→ PROMPT: Keep only the lines from the top of the listing through the one with "Why this movie was taken", and reproduce them unaltered.

→ PROVIDED ENTRIES:
━━━━━━━━━━━━━━━━━━━━
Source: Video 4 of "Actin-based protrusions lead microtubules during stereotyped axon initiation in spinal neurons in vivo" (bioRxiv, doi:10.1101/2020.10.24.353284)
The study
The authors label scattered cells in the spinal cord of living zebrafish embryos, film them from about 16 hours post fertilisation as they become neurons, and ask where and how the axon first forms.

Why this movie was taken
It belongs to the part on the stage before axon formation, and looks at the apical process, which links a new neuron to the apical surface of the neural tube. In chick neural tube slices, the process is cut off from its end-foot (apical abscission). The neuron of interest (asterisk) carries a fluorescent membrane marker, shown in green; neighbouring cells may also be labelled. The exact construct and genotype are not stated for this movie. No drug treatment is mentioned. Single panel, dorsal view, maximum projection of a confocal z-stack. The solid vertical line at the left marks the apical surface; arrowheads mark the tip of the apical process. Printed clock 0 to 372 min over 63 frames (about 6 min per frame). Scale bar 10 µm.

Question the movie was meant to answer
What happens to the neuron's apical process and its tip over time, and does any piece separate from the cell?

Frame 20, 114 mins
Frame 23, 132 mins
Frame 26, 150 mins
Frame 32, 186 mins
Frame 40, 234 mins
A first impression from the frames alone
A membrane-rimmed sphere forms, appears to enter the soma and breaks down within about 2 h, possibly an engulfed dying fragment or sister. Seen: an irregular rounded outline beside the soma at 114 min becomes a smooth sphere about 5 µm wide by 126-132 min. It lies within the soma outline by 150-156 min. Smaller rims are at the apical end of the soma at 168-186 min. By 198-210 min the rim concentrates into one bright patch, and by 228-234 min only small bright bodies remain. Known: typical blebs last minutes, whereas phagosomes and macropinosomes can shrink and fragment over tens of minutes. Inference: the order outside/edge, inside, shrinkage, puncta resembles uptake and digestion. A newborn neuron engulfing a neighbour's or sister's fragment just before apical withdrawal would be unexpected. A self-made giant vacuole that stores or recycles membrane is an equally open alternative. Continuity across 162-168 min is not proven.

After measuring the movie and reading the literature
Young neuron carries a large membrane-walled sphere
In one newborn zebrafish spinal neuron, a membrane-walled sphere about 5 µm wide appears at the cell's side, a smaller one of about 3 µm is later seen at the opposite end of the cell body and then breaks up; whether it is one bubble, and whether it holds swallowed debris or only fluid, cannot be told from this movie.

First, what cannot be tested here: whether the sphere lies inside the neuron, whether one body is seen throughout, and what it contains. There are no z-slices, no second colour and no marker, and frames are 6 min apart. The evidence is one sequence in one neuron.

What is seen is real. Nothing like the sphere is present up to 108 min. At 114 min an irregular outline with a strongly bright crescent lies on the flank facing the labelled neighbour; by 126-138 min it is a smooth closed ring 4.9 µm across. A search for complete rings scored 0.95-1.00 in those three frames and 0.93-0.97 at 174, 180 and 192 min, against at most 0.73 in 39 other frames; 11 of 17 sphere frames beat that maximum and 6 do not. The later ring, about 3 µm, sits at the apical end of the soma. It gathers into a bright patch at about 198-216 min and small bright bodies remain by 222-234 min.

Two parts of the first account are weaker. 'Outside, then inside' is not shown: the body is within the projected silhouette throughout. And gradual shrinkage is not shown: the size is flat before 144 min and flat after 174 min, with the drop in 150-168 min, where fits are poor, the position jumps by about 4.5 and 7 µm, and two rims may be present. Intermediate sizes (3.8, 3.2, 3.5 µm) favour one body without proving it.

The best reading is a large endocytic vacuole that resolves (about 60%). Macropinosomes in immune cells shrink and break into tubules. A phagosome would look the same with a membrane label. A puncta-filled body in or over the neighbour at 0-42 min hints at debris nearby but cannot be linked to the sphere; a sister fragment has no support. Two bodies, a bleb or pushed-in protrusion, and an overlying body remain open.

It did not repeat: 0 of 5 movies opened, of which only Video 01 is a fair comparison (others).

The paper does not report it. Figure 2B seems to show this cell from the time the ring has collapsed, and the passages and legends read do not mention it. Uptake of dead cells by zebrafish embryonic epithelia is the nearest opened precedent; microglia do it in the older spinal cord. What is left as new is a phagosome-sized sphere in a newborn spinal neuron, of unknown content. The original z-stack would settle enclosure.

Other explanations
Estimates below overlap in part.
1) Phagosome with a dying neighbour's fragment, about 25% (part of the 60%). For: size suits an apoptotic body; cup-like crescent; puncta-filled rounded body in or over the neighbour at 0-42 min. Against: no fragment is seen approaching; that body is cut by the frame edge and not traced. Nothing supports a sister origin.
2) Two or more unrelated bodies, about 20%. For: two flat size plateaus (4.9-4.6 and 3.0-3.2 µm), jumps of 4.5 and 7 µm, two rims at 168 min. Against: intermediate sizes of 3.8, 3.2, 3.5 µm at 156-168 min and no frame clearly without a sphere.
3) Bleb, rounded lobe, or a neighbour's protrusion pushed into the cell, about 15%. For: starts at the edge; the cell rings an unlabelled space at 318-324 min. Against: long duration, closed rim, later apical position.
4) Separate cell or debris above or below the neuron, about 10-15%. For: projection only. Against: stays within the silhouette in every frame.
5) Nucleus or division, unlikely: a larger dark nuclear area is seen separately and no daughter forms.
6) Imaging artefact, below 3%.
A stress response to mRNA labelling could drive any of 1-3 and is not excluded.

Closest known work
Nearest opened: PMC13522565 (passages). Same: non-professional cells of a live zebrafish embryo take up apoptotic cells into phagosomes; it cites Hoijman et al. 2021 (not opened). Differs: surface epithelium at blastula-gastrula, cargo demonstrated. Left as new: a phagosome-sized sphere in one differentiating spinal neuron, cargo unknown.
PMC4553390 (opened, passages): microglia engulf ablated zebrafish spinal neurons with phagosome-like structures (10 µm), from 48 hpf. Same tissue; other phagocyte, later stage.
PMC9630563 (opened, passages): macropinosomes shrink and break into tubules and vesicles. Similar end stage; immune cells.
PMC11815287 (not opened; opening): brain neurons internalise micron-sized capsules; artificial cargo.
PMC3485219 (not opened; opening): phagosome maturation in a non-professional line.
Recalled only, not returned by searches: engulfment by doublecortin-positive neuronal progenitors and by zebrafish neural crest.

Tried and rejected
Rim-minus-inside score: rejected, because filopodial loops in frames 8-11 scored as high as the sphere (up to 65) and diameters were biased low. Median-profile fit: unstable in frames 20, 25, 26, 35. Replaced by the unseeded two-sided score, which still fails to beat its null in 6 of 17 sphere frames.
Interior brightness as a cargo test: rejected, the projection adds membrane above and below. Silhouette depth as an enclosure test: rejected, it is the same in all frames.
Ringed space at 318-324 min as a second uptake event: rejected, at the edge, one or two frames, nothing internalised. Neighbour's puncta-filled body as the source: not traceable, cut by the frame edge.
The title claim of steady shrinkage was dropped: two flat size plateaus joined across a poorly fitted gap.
━━━━━━━━━━━━━━━━━━━━
→ REPLY:
Source: Video 4 of "Actin-based protrusions lead microtubules during stereotyped axon initiation in spinal neurons in vivo" (bioRxiv, doi:10.1101/2020.10.24.353284)
The study
The authors label scattered cells in the spinal cord of living zebrafish embryos, film them from about 16 hours post fertilisation as they become neurons, and ask where and how the axon first forms.

Why this movie was taken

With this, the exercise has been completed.